Kazenambo was born in Maun, Bechuanaland Protectorate (now Botswana), the son of Namibian refugees. He joined SWAPO in 1979, at the age of 16. Five years later in 1984, he travelled to Angola, where he received military training. In 1986, he joined the People's Liberation Army of Namibia, SWAPO's military wing, as a combatant. He fought with SWAPO until 1989, when negotiations ended the Namibian War of Independence. Prior to independence, he also worked as a journalist for the Namibia Press Agency (NAMPA) and the Voice of Namibia radio program. A year later, Namibia became independent and he moved to Namibia, the land of his family, where he became a journalist for Namibia Today, the official mouthpiece of the SWAPO Party.

==Political career==

Kazenambo joined government in 1992 and became an advisor to prime minister Hage Geingob in 1996. A longtime member of the SWAPO Party Youth League (SPYL), Kazenambo was a member of its central committee from 1991 to 2002.

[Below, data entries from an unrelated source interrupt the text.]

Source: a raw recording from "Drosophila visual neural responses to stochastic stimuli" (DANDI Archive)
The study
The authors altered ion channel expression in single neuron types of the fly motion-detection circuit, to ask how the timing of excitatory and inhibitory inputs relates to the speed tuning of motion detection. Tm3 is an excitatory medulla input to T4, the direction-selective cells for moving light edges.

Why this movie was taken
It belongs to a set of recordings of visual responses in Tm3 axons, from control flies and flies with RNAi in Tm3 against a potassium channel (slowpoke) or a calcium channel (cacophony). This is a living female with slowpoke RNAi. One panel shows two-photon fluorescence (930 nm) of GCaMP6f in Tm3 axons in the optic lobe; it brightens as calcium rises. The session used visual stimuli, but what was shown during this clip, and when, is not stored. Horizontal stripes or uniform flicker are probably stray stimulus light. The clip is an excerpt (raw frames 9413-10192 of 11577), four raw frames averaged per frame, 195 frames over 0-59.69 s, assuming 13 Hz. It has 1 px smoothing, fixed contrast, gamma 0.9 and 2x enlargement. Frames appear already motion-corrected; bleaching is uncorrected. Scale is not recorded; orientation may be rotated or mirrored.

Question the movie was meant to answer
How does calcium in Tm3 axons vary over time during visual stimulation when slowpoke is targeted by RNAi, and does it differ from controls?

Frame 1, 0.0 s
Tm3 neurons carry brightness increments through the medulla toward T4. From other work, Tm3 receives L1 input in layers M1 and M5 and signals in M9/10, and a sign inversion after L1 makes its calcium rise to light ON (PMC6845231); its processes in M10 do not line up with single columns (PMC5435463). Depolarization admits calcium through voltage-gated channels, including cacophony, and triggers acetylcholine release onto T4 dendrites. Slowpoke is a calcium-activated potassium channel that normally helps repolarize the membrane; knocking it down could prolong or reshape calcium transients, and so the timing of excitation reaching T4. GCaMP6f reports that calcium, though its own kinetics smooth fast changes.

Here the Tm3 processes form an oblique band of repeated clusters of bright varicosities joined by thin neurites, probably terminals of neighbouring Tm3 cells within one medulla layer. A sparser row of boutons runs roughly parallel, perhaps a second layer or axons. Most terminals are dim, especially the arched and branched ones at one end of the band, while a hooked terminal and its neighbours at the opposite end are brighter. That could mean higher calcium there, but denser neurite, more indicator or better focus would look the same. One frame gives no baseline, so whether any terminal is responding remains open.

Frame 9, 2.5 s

Following the 2004 general election, president Pohamba appointed Kazenambo as the deputy Minister of Local and Regional Government, Housing and Rural Development behind John Pandeni. Prior to the 2009 elections, Kazenambo was placed 9th overall out of 72 spots on the SWAPO list for the National Assembly. Kazenambo was appointed Minister of Youth, National Service, Sport and Culture in 2010 and served in this position until a cabinet reshuffle on 4 December 2012. In 2014 he was appointed to SWAPO's politburo.

== Controversies ==

Kazenambo was known as a man of his words, never shy to offer his opinion. In January 2011, Windhoek police were called to separate Kazenambo and the manager of Hochland Park's Spar supermarket when the minister confronted the manager regarding his alleged mistreatment of black customers. Police removed Kazenambo from the store after a heated exchange which included allegations of racism. The cabinet minister had a similar incident at the airport in Munich, Germany.

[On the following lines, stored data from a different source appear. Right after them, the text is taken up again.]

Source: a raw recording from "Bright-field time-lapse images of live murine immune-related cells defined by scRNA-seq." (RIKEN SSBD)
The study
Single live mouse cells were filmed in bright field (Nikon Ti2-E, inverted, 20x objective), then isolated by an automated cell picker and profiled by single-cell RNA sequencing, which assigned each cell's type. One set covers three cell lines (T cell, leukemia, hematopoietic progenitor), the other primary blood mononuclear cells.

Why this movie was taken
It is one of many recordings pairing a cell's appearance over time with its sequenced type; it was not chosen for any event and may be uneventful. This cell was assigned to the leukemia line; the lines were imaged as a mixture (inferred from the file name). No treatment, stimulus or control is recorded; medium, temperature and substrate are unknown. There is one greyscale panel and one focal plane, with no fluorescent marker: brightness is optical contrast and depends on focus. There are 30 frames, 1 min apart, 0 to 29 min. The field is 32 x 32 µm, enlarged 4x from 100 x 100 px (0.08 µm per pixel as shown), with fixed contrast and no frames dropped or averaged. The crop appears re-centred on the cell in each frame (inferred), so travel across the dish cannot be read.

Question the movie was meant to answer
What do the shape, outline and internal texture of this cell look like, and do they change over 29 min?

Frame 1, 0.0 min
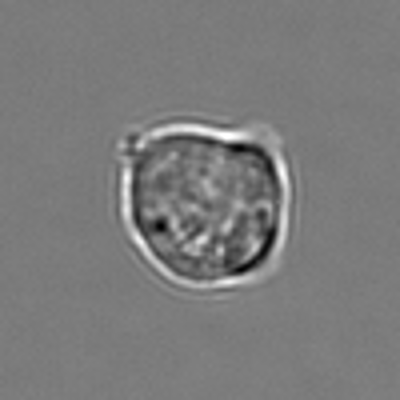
This is a single mouse leukemia-line cell, a blood-lineage cell that need not spread on a surface but that, like other leukocytes, may be able to polarise into a front and a rear. Its shape depends on a thin actomyosin cortex under the plasma membrane, which pulls the cell round against internal pressure. Where the cortex weakens or detaches, the membrane can bulge as a bleb; where actin polymerises, it can push out a ruffle or lamella. Leukemic blasts typically have a large nucleus and scant cytoplasm. The recording asks how steady this outline and interior are over 29 min in a cell whose identity was then read from its RNA.

At the start the cell is intact and probably viable, about 12–13 µm across, with a sharp, largely continuous margin and no division furrow. Its cortex is not uniformly rounded: the outline is slightly angular, with two low, pale bulges at neighbouring corners, probably thin blebs or ruffles poor in organelles, and a small knob at another corner that could be a microvillus-like tip, a tiny bleb or attached debris. The interior is polarised: coarse granules, including one compact dense body, gather in one half, probably organelle-rich cytoplasm, while the smoother half probably holds the nucleus, although no nuclear envelope is resolved.

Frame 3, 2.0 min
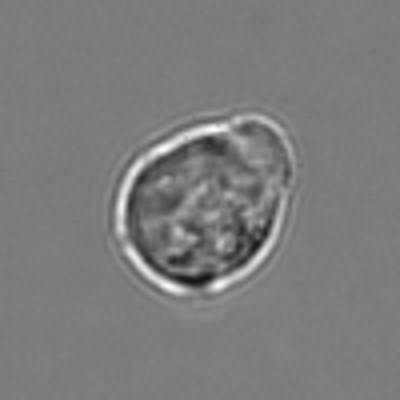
The cell's cortex is actively remodelling, and the site of protrusion shifts within minutes. The small knob first grows into a cluster of blurred protrusions at 1 min. By 2 min it is gone, leaving that side smooth, so fixed debris is now less likely than blebs or ruffles that retracted, although loose material drifting away or rolling of the cell could look similar.

At the neighbouring corner, already rounding outward at 1 min, the cell has by 2 min a broad dome about 7 µm wide at its base. Its thin rim, sharp shoulders and granule-poor contents suggest a bleb: cortical tension probably drives cytosol outward where the membrane is weakly held, while larger organelles lag behind. The cell is now oval, about 15 by 13 µm. A faint bulge lies near the opposite pole, but polarity or migration cannot be inferred. Granules have also rearranged and the compact dense body is no longer identifiable, through internal movement, rolling or a focus change.

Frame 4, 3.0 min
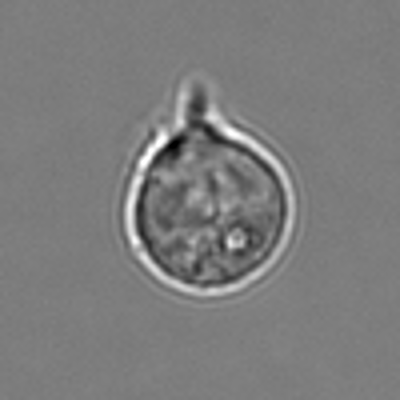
Within a minute the cell has taken back its broad dome and rounded up, while a narrow protrusion has appeared elsewhere on the margin. Bleb retraction fits this speed: in other cells, actin and myosin reassemble under a bleb's membrane and pull it in within a minute or two. The body is now nearly circular, about 13 µm across, and its margin is smooth where the dome stood.

The new protrusion, about 3.5 µm long and 2 µm wide, rises from sloping shoulders with dark material at its base. That drawn-out shape is less typical of a pressure-driven bleb and may be an actin-supported or uropod-like projection, but a dome narrowed and turned by partial rotation remains possible. Its blurred tip probably lies out of focus.

Inside, a bright round body about 1.5 µm wide, probably a vacuole or lipid droplet, sits near a fainter one seen at 2 min. If it is the same body, wholesale rolling is less likely and a focus shift may explain its sharpening.

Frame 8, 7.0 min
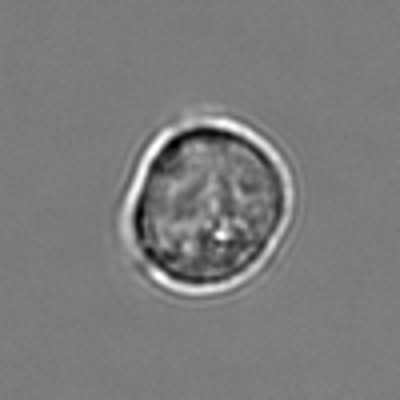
The cell keeps remodelling its cortex, making and withdrawing several protrusions in four minutes before rounding up again. The narrow protrusion becomes a short, pale cone at 4 min and is gone by 5 min, so a stable uropod now looks unlikely. By then small projections have emerged about a quarter of the circumference away. At 6 min the cell carries a broad lobe and a separate small knob, with an indented flank between them; by 7 min all are largely gone and the body is a smooth, slightly angular round about 13 µm across.

The bright round body stays in nearly the same part of the cell throughout, so wholesale rolling cannot easily explain the shifting protrusions. Its brief change to a darker ring at 6 min probably reflects focus. Internal pressure alone would not indent the flank, so local actomyosin contraction probably contributes, perhaps alongside actin-driven ruffling. Most protrusions arise on the half facing away from this body, hinting at a weak polarity, but migration cannot be judged.

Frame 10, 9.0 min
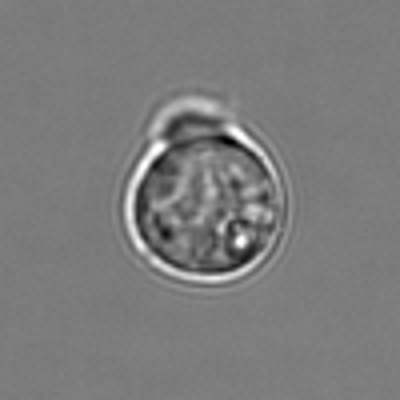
The cell pushes out another large bleb within a minute, while a smaller protrusion is lost elsewhere. At 8 min a faint knob marks one corner and the future bleb site is smooth; by 9 min the knob is gone and a dome about 6 µm wide and 3 µm high stands roughly a third of the circumference away. The dome is smooth and lacks coarse granules, and a dark boundary continues the body's curve across its base. That boundary may be cortex left behind as the membrane detached, although the edge of the nucleus or organelle-rich interior, or dome and body overlapping at different heights, could look similar.

The rest of the cell rounds up and looks slightly smaller, as expected if contraction squeezed cytosol into the bleb, but focus also affects apparent size. The bright body shifts by only 1–2 µm, and a dense body near the former knob stays put, so rolling is an unlikely explanation. The dome again faces away from the bright body, modestly supporting the suggested polarity.

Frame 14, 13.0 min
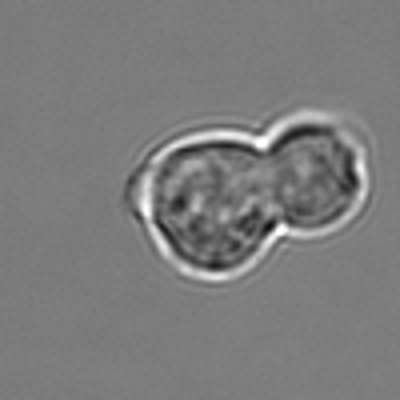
The cell has switched from small, brief domes to driving much of its contents into one large lobe. The 9 min bleb is gone by 10 min. The margin about a quarter-turn away then looks ragged, fades by 11 min, and carries a blurred protrusion at 12 min. By 13 min this is a rounded lobe about 8 µm across, joined by a neck about 7 µm wide. The main body narrows to about 11 µm, so contraction probably squeezed cytoplasm through a weakened patch of cortex, with stiffer cortex perhaps holding the neck.

The other side of the cell is active at the same time: a ragged fringe at 11 min becomes a beaded knob at 12 min, and a small cap bulges on that side, opposite the lobe, at 13 min. The cortex therefore yielded in two places, but only one took the bulk of the contents.

Unlike the earlier domes, the lobe is granular, so organelles probably entered too; whether the nucleus did is unclear. Unequal halves without prior division signs make cytokinesis unlikely, and the continuous interior argues against a second cell.

The dense body stays within about 1 µm, opposing wholesale rolling. The lobe arose nearer the bright body's side, so the active part of the margin has moved from where it was before 10 min; that body is no longer identifiable.

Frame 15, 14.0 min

In November 2011, Kazenambo publicly accused journalist Jan Poolman of the Namibian Sun of "buffoonery of the highest order of a perverted mind" and of being a thief and added that "whites should not take reconciliation for granted [...] [w]e will grab farms if they push this matter. We will push the Constitution aside if they scratch too far. Mark my words, give us time ... if they continue, we'll also take some action to claim what is ours". The Namibian government was criticised for treating Kazenambo with kid gloves and not reprimanding him after the outburst.

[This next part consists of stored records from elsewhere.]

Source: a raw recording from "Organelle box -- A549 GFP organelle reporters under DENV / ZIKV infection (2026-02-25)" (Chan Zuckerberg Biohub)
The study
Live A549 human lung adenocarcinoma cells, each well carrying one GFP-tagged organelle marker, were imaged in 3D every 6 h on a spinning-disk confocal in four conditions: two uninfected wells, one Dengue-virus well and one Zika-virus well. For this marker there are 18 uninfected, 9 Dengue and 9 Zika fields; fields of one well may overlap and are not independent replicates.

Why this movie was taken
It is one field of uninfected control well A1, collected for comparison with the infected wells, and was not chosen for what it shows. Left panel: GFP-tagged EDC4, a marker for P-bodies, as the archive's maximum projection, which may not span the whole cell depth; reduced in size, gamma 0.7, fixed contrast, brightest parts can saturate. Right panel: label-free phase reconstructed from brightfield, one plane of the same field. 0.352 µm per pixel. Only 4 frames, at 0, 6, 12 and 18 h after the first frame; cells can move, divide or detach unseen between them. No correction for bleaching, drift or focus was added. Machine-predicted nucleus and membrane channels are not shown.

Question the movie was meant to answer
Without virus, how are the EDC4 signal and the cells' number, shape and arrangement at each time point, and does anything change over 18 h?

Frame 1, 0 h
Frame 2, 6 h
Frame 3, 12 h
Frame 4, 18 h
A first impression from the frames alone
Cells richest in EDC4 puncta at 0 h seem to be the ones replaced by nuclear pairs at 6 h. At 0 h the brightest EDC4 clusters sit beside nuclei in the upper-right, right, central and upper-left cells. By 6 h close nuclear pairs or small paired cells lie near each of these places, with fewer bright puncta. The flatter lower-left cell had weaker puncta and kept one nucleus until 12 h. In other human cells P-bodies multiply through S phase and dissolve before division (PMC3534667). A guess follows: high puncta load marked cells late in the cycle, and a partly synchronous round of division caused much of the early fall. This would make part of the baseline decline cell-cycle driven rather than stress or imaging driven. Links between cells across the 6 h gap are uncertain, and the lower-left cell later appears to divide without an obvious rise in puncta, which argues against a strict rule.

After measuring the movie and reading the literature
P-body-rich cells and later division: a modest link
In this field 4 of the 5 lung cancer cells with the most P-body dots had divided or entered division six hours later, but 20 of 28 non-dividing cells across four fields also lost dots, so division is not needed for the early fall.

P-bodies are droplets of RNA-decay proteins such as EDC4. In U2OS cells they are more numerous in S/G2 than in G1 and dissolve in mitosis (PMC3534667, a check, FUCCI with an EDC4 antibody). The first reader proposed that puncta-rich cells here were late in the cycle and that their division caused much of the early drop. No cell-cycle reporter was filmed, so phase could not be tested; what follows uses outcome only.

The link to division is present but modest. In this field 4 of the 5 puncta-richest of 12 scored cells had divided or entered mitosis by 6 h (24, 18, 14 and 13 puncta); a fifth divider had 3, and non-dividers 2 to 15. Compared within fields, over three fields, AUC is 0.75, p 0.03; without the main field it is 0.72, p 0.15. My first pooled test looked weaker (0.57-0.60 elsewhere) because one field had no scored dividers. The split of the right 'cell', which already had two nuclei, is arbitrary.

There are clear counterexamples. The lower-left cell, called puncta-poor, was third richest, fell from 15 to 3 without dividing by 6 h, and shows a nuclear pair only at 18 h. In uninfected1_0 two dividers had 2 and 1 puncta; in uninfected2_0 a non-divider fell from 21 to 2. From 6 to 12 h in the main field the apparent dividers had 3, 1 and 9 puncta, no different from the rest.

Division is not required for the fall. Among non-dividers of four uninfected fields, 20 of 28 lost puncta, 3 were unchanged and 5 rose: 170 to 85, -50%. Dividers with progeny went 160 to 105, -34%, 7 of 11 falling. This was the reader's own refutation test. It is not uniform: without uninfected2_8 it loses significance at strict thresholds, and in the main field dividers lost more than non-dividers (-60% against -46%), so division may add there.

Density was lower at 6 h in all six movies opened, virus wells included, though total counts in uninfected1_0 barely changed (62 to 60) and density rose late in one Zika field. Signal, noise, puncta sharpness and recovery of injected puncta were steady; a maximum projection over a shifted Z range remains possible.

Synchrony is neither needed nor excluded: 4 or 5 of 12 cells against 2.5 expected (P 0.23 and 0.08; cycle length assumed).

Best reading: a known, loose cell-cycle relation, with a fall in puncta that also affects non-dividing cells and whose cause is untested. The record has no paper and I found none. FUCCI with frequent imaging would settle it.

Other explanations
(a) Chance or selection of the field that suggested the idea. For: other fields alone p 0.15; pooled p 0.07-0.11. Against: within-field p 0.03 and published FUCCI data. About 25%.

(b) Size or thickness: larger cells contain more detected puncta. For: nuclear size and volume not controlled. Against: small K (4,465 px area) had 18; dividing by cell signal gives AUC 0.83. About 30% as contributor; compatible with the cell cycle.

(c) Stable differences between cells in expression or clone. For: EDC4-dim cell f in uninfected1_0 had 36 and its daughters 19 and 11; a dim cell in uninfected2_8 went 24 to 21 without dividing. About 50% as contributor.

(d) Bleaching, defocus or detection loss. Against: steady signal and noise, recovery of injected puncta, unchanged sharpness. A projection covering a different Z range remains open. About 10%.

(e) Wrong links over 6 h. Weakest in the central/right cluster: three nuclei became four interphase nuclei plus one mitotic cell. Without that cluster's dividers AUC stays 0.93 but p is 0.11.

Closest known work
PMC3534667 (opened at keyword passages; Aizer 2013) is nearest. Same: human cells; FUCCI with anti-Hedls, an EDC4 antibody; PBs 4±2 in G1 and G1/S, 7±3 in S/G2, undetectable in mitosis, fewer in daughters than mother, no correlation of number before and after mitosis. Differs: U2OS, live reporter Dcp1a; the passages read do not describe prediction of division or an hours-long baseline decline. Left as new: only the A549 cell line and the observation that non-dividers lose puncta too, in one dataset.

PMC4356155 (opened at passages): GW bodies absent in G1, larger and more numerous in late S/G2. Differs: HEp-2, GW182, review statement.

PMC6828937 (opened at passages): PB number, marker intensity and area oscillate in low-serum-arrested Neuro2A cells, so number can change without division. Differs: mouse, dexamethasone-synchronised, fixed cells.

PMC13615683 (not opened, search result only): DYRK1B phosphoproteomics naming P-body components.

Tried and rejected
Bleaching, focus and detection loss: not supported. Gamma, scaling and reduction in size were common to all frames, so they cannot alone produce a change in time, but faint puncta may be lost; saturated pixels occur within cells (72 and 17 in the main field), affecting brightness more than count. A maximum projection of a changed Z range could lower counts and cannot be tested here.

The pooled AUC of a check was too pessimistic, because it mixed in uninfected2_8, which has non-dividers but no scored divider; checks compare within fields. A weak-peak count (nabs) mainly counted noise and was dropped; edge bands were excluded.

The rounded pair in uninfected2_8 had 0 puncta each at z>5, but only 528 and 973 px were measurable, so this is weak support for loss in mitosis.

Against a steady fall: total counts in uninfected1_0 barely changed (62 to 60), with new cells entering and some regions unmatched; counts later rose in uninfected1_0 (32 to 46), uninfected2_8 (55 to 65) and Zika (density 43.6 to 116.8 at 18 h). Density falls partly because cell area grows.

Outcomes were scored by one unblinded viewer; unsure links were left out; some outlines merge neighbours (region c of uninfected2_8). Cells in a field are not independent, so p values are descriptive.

Kazenambo was responding to an article written by Poolman that Kazenambo spent N$1.7 million instead of the budgeted N$1 million to send 65 delegates to collect the skulls of some of the victims of the Herero and Namaqua Genocide of 1904–1907 from Germany.

During an interview in February 2012 with The Namibian journalist Tileni Mongudhi, Kazenambo allegedly made a racist attack against his fellow ministers, calling them "stupid Owambos", and said that Ovambo people "are just like the Boers, worse because you are hungry and stupid". The interview apparently started on a cordial note until Mongudhi asked if Kazenambo was proudly acting "more of a Herero than a national representative" in relation to the delegation he led to Germany to retrieve Herero remains. Kazenambo then accused Mongudhi of being part of an "Owambo conspiracy" and seized his voice recorder. The recorder was then sent to another country to get its contents professionally erased before being returned to Mongudhi's lawyer.

==Private life==
Kazenambo descended from a family affected by the Herero and Namaqua genocide and was lobbying for German reparation payments. He had three children. Kazenambo died from post-COVID-19 complications in August 2021. He was buried at Okapuka north of Windhoek next to his great-grandfather.